If you and your child’s other parent are ending your romantic relationship, it may be time to think about keeping in touch with your child via electronic means during the times when they’re residing with your co-parent. This arrangement is commonly referred to as virtual visitation.
Depending on your child’s age, developmental capacity and social tendencies, they may genuinely benefit from speaking to you on the phone, chatting with you on Zoom, hearing you read recorded bedtime stories or even receiving postal letters from you in the mail. By setting expectations for virtual visitation in your child’s parenting plan, you can better ensure that your relationship remains strong, healthy and connected even when you’re apart.
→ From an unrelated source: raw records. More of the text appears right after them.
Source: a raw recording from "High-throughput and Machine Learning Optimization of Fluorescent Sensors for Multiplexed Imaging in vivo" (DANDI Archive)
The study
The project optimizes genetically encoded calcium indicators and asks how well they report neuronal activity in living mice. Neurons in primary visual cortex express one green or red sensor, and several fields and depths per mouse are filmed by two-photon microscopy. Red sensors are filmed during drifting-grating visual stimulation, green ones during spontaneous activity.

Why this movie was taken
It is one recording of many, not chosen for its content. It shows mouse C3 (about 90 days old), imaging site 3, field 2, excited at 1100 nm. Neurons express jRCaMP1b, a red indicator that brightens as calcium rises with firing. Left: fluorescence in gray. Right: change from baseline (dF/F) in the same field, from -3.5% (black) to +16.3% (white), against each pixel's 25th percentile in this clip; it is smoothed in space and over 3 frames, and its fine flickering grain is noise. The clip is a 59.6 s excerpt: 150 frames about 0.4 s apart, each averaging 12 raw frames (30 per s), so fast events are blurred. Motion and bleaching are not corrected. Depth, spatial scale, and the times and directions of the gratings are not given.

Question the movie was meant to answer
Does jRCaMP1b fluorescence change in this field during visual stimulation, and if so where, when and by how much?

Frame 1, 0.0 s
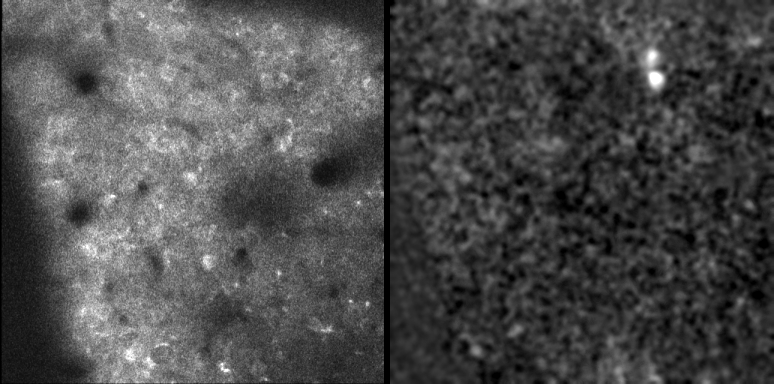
This is the visual cortex of a living mouse, where neurons carry jRCaMP1b in their cell bodies, dendrites and axons. When a neuron spikes, voltage-gated channels admit calcium. The sensor's calmodulin domain binds it and the protein brightens, then dims as pumps and buffers bring calcium back down. In other work many V1 neurons prefer particular grating orientations or directions, so drifting gratings should drive different subsets in turn. The experiment asks whether this sensor reveals such responses here.

Much of the resting fluorescence comes from a mottled felt of neuropil, with a few brighter small structures that may be somata, processes or bright deposits. Few cell bodies stand out clearly. The sharp dark holes are probably blood vessels, which contain no sensor, and the broader dim patches may be vessel shadows. The dark margins are either poorly labelled or shaded by large vessels.

Most of the tissue is near baseline, its dF/F mostly noise. The exception is a pair of neighbouring compact spots in the upper part of the tissue, the lower one near or above the top of the scale. Calcium is probably already raised there, in two small cells or two parts of one neuron. Because the clip starts mid-event, its onset, and any link to a grating, cannot be known.

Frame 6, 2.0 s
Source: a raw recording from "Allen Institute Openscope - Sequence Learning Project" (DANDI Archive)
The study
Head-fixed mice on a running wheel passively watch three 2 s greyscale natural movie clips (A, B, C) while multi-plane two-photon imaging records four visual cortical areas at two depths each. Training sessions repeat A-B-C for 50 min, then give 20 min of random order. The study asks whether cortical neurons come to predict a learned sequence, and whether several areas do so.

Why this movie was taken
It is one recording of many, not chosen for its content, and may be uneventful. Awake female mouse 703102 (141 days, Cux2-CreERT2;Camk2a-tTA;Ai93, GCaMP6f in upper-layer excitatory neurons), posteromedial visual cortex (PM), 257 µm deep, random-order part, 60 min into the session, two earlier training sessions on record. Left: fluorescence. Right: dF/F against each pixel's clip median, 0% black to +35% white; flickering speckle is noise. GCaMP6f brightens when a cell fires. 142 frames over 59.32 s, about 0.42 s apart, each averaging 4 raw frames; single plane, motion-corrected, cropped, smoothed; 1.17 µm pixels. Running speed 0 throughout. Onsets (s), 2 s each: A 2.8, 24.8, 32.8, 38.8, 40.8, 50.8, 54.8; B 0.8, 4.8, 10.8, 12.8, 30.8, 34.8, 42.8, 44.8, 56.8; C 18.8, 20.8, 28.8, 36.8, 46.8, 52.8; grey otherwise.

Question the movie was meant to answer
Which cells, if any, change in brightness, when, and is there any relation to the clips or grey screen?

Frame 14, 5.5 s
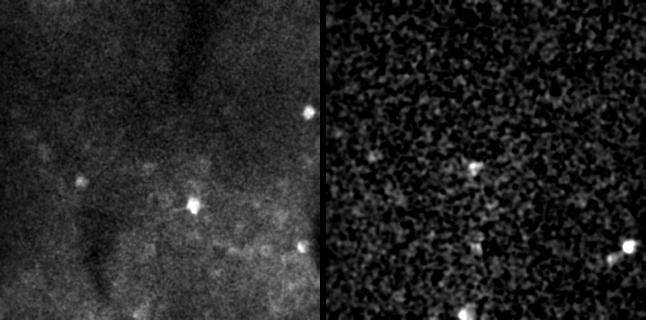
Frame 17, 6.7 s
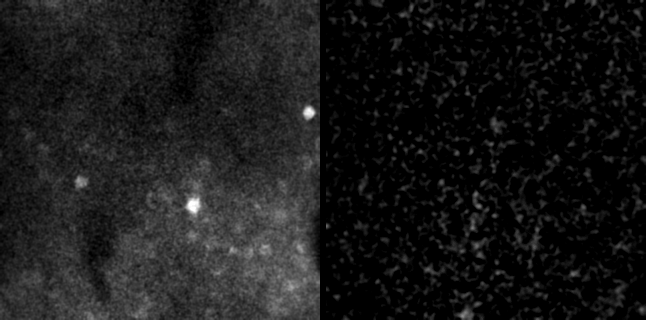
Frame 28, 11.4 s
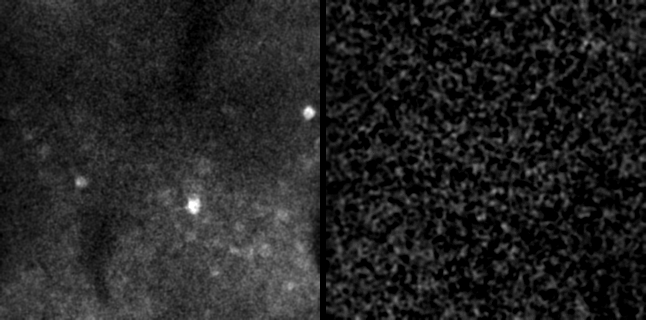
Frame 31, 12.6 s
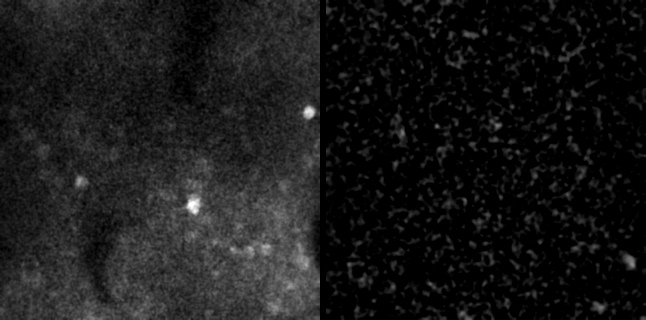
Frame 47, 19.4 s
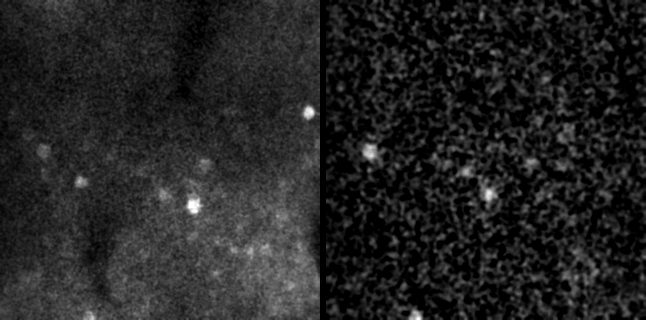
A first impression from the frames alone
One PM neuron becomes active around the end of all seven A clips. Seen: the soma rises about 1.7-2.1 s after A onset in every A (4.6, 26.5, 34.5, 40.8, 42.5, 52.6, 56.8 s), whether B, A, C or grey follows; other activity in B or C is carry-over from a preceding A. Known: visual neurons can lock reliably to one natural-movie feature. Inference: because A was trained to precede B, a late rise that outlasts A could be late-A content, a clip-boundary signal specific to A, or expectation of B. Its reliability stands out in a field that is otherwise irregular. The later session in which this soma did not respond to A makes drift of the response a further question.

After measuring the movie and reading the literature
One neuron fires late in every clip A
In this one-minute recording a single mouse visual-cortex cell lit up near the end of all seven showings of clip A and at no other time; the simplest reading, not directly tested, is that it responds to something shown late in that clip, which is ordinary for such cells.

Not tested here: which image drives the cell, and whether training matters. Clip content, pre-training and untrained recordings were unavailable. Against a stable response: the same registered soma showed none in 0 of 5 A's a week later.

What is seen is firm. A soma in PM beside the right-hand dark vessel brightens near the end of 7 of 7 A clips, and all 7 of its events are there, 1.7-2.0 s after A onset, at 18-67% over 3% noise. B, C and grey do not drive it; what remains in the next slot is calcium decay. Across 27 analysis settings no event falls elsewhere, although four strict settings detect 6 of 7. No circular shift approaches the result.

Processing is unlikely to have made it. Averaging four raw frames blurs onset by 0.42 s but cannot select clip A; the clip-median baseline scales amplitude only; the result holds without neuropil subtraction. Residual motion, global light and vessel brightness do not follow it, and the event image is soma-shaped. The minute is an excerpt, so reliability over the full 20 min is unknown.

Timing limits the cause. Common calcium onset fits at 1.60-1.70 or 1.80-1.95 s, depending on whether stamps mark frame centre or start. Both precede the cut, though two single trials could begin at 2.1 s under the latter. The event occurs whether B, A, C or grey follows; larger peaks before B are not significant (p=0.14). Late-A content is the simplest inference. A cut response or learned expectation of B is not excluded.

Such locking is ordinary here. In 4 of 5 other movies a blind search finds ROIs at F>=0.7 (6, 16, 14, 1), against 0-1 in shifted nulls; in LM and V1 these cover early to late latencies. The main movie has 2 of 19; the later PM movie 0 of 22.

A fainter neighbour 25 µm away rises around the end of A, 6 of 7 above 4 SD, and in 3 of 5 A's a week later; the stricter blind search credits it with 4/7 and 2/5, and it also fires once in B. The target's absence that day coincides with lower soma contrast, a 6 µm depth difference and little locking in the whole field, so drift is not shown.

No paper for the dataset was found. The nearest opened, PMC8397750, describes time-precise, gain-variable episodes in V1 during repeated movies; PMC10619982 reports movie-fields in AM-PM. What is new is one instance, so interest is low.

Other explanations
1. Learned expectation of B, about 7%. For: A preceded B in training; the rise is near the end of A; mean peak larger before B by 18 points (4 vs 3 trials, p=0.14). Against: same event before A, C and grey; equally locked ROIs at early and middle latencies of all clips. The late-C LM cell is not evidence against it, because repeated A-B-C may also make C predict A. Needed tests (pre-training, untrained, truncated A) could not be run.
2. Response to A's offset or cut, about 12%. For: onset is close to the boundary; with frame-start stamps single-trial fits for A 38.8 and 54.8 extend to 2.1 s. Against: common fit is before 2.0 s; A 2.8 and 50.8 begin by 1.85 s; no response at B, C or grey ends.
3. Light, motion or neuropil artefact, under 1%.
4. Chance or selection, under 1%.
5. For the missing response on day 7: drift, changed plane, few trials, or a session with little locking. Soma/surround contrast fell from 1.155 to 1.052, depth differs by 6 µm, and 0 of 22 ROIs reach F>=0.7 there, so drift of this cell is not shown.

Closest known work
Nearest: PMC8397750 (opened, passages read): excitatory mouse V1 cells give sparse episodes, precise in time within a repeated natural movie, with gain unstable over weeks. Same: fixed time, variable amplitude, weaker on another day. Differs: V1, no sequence training. What is left as new is only the instance: one PM cell, a 2 s clip in random order after A-B-C training.
PMC10619982 (opened, passages read): 97% of AM-PM units are movie-tuned, with short movie-fields. Same: cells of the PM region firing at one movie segment. Differs: electrophysiology, no trained clip order.
PMC8397766 (opened, passages read): V1 movie responses drift, gaining and losing peaks. Same: a peak absent later. Differs: many registered cells over weeks.
PMC10849505 (opened, passages read): trained grating sequences in V1 L2/3; raised activity at an omitted element, little evidence of error for wrong order. Closest to the expectation reading; differs in stimulus, area and test.

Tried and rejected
Amplitude by following stimulus: p=0.14, 7 trials, not evidence. Light, motion and vessel coupling: none (a check stopped on an index error and was rerun). Early-A cell at (255,200), active before the target in the first A: active in 1 of 7 A's, so no within-clip chain. Day-7 loss as drift: not separable. Using the late-C LM cell against expectation of B: dropped, since C may predict A. Source-paper search: nothing.

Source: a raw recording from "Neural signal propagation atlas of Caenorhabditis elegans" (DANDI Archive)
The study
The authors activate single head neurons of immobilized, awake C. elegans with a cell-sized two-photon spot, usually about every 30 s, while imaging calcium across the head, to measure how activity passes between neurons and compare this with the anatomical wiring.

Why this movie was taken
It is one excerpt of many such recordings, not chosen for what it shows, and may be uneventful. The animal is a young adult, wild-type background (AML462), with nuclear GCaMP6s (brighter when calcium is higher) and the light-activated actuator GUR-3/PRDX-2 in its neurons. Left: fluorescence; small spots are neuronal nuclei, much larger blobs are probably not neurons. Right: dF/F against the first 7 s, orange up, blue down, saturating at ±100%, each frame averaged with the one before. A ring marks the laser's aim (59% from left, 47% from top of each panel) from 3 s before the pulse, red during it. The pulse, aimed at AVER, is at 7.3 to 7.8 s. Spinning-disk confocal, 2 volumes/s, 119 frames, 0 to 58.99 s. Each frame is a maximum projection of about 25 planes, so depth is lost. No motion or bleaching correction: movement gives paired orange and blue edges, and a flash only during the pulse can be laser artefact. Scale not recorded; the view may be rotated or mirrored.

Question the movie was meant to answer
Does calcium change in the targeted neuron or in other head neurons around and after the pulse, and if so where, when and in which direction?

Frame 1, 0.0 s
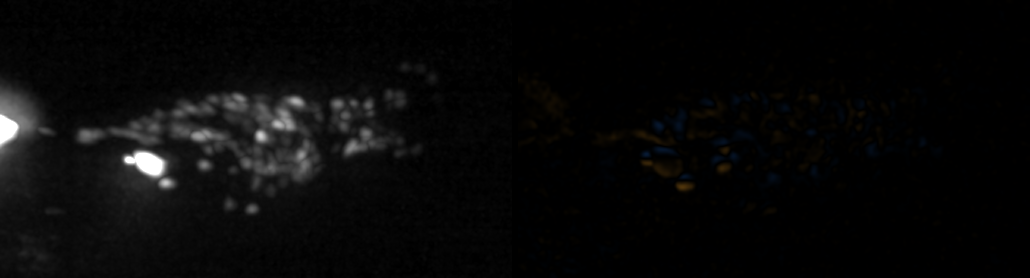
The head ganglia of this immobilized, awake worm form a crowded band of neuronal cell bodies, seen here as small GCaMP6s-labelled nuclei. From other work, these ganglia surround the nerve ring, where neurons signal through chemical synapses, gap junctions and released neuropeptides. The much brighter bodies beside and beyond the band are probably not neurons. Because the sensor sits in the nucleus, it reports somatic calcium somewhat smoothed and delayed, and resting brightness varies with expression as well as calcium.

The experiment will push on AVER, the right-hand AVE command interneuron, which in other work helps drive backward movement alongside AVA and AVD through the anterior motor neurons. Light acting on GUR-3/PRDX-2 should depolarize AVER and raise its calcium. Its partners might then rise, fall or stay silent, and spontaneous activity could mimic any of these.

For now the network is near its resting baseline: dF/F is faint and scattered across the ganglia, with no coherent group of neurons rising or falling. The strongest changes are adjacent increases and decreases around the large bright body and nearby isolated nuclei, the pattern expected from slight head movement rather than calcium. This frame also belongs to its own reference period, so only later departures will be informative.

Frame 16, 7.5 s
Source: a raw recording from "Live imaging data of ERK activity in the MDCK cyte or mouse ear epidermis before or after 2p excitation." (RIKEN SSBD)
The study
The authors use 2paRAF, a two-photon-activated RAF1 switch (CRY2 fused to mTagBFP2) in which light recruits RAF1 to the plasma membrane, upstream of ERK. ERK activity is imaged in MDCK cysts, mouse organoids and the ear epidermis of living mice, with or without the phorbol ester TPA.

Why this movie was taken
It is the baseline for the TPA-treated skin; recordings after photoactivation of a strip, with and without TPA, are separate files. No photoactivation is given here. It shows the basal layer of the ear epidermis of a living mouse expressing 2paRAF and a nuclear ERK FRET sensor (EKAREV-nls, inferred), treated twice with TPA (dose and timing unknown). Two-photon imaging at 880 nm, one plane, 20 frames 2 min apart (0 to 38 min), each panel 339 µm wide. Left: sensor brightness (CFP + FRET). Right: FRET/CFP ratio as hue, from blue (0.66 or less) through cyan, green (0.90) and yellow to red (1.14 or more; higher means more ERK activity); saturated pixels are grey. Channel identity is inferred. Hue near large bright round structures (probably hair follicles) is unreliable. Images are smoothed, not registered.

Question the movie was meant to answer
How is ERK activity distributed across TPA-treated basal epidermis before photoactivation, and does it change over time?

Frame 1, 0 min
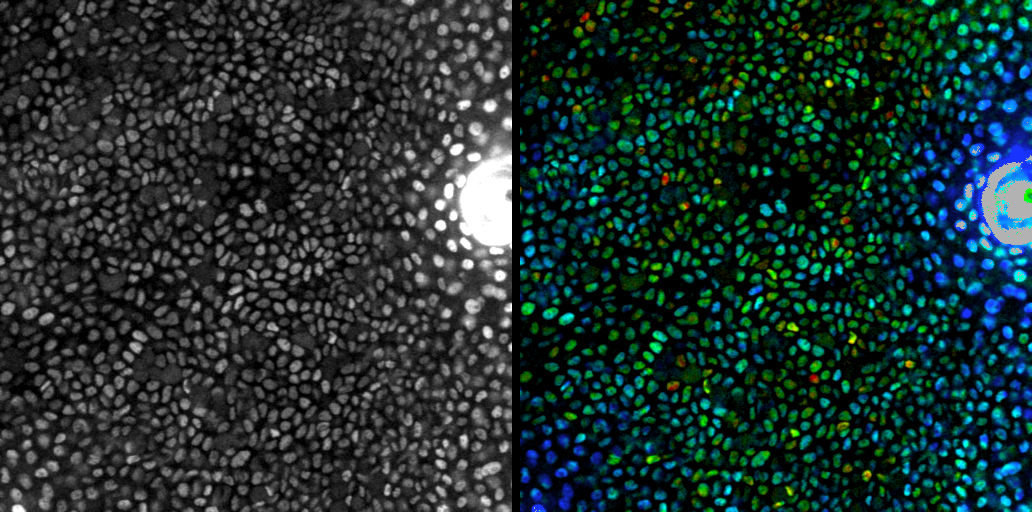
The basal layer of the ear epidermis is a tightly packed sheet of keratinocytes that divide to renew the skin and send daughters upward to differentiate. In these cells, growth factor receptors signal through RAS, RAF and MEK to ERK, which promotes proliferation. The nuclear FRET sensor reports the balance between ERK and opposing phosphatases. TPA activates protein kinase C, which in other work feeds into RAS-RAF signalling and promotes release of EGFR ligands; repeated doses cause epidermal thickening. In mouse skin, ERK activity can also spread between neighbours in radial bursts. Here 2paRAF is present but not deliberately activated, so the movie asks what the TPA-primed tissue does on its own.

At the start, ERK activity is intermediate in most keratinocytes but varies from cell to cell. A few scattered nuclei have high ratios beside moderate neighbours, and no radial patch of active cells stands out. Some high-ratio nuclei are dim, so noise or a different cell type could contribute. Ratios are lower around the probable hair follicle, where glare makes them unreliable, and in one far corner. Nuclei in both places are larger and rounder, so the plane probably cuts suprabasal cells there. One frame cannot separate steady differences from brief pulses.

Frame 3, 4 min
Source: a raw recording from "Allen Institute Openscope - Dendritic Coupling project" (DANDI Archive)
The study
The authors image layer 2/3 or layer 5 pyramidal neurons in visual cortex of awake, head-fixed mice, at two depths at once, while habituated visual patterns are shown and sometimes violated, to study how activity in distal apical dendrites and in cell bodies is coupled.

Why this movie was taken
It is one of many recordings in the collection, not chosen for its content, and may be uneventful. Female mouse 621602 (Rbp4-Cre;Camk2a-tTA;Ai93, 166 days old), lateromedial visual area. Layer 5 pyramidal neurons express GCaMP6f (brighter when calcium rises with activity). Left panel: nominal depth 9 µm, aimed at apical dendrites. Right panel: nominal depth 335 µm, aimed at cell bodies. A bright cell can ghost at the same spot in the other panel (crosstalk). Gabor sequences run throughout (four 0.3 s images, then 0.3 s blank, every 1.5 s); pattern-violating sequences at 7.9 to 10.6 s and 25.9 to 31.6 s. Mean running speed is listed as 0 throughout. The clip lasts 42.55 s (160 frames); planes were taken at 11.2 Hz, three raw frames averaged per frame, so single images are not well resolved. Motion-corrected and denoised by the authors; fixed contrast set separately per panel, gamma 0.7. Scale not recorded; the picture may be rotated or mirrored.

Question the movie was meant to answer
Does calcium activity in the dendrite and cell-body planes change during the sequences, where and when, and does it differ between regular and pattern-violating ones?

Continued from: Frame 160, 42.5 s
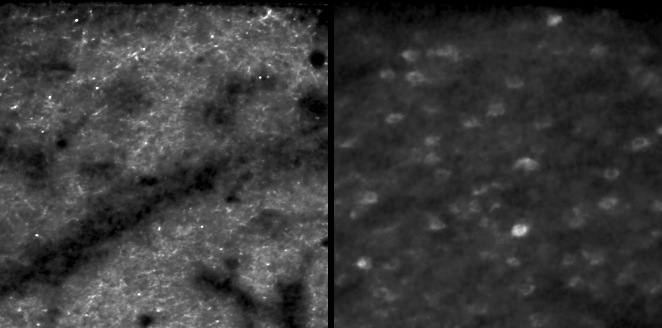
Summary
Layer 5 pyramidal neurons collect local input near the soma and, as other work shows, much feedback in the apical tuft. Back-propagating spikes and local dendritic spikes can both raise tuft calcium. Here GCaMP6f reported sparse firing: most somata stayed dim rings while a changing few flared and usually cleared calcium within about a second. Some tails were longer, as in the crescent-shaped central soma after its 19.8 to 20.6 s activity.

Tuft activity was briefer and confined to separate branches. One branched segment lit near 7.0, 9.6, 13.6, 16.6 and 19.3 s, each time with the tissue-edge soma, and a far-edge branch lit at 20.6 s. The broadest tuft events accompanied somatic flares near 9.4, 13.6, 20.6, 31.3 to 31.6 and 34.5 s, mostly fading within half a second to a second; smaller ones came at 27.3 and 28.4 s. Both depths were mostly quiet at 18.7 s despite continuing images. The last seconds brought separate somatic bursts with no clear joint tuft response.

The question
Partly answered. Calcium clearly changed at both depths: compare the quiet frame at 18.7 s with 9.6 s (branched segment, tissue-edge soma) and 31.6 s (arched branch and separate segments, far-side soma). In related recordings with this design, only the fourth image of a sequence is altered (PMC10860604), so a response should come late. Late tuft activity, from 0.9 to 1.8 s after sequence onset, was on average about 2.6 times larger in the six violating sequences than in the 22 regular ones, while somatic activity was about equal (1.2 times). The tuft difference is only suggestive: it borders on chance (about 3 to 7% of relabelled sequences do as well), and it rests mainly on the first and last violating sequences, near 9.4 and 31.6 s. Regular sequences held events as broad, near 13.6, 20.6 and 34.5 s. The same measure gave 1.3 and 0.3 in two other recordings, one from this mouse in another area and one from another mouse. No consistent violation effect is shown. Coupling is plausible, but no soma was traced to its tuft.

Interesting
1. All five flares of the tissue-edge soma from 7.0 s on came with the same branched tuft segment, which had no other clear event. They probably belong to one neuron whose bursts invade its tuft. Confidence is moderate, because common input fits too. Tracing in a z-stack or sparse labelling would test this.

2. The far-side soma flared at 31.6 s with the arched branch and its string of segments, but an equally strong flare at 2.4 s left those branches dark. Either some bursts fail to reach the tuft, or the later match was chance or shared input. Confidence in the mismatch is high, in its cause low. Imaging a traced trunk between the two would decide.

3. After 13.9 s the branched segment was back near baseline by 14.7 s, while the tissue-edge soma stayed bright past 15.5 s. Tuft and soma may differ in calcium load, clearance or continued spiking. The difference is clear, its cause uncertain, since they may be different cells and the soma nearly saturates the display. Raw fluorescence with simultaneous electrical recording of one traced cell would test it.

No two families operate in the exact same ways. Therefore, you shouldn’t be afraid to take your family’s unique needs into consideration when crafting your child’s parenting plan. If your child would be best served by speaking with both of their parents every day and both you and your co-parent will gladly embrace this opportunity, craft virtual visitation provisions accordingly. Similarly, if your child and their other parent just need to be in touch weekly to make their relationship work effectively, you can craft terms that reflect this reality.
No matter how you approach the issue of virtual visitation in your child’s parenting plan, craft the terms in question in ways that are clear, flexible enough to allow “life to happen,” sustainable and realistic. Should you have any questions about how to approach this undertaking, don’t hesitate to seek legal guidance at any time.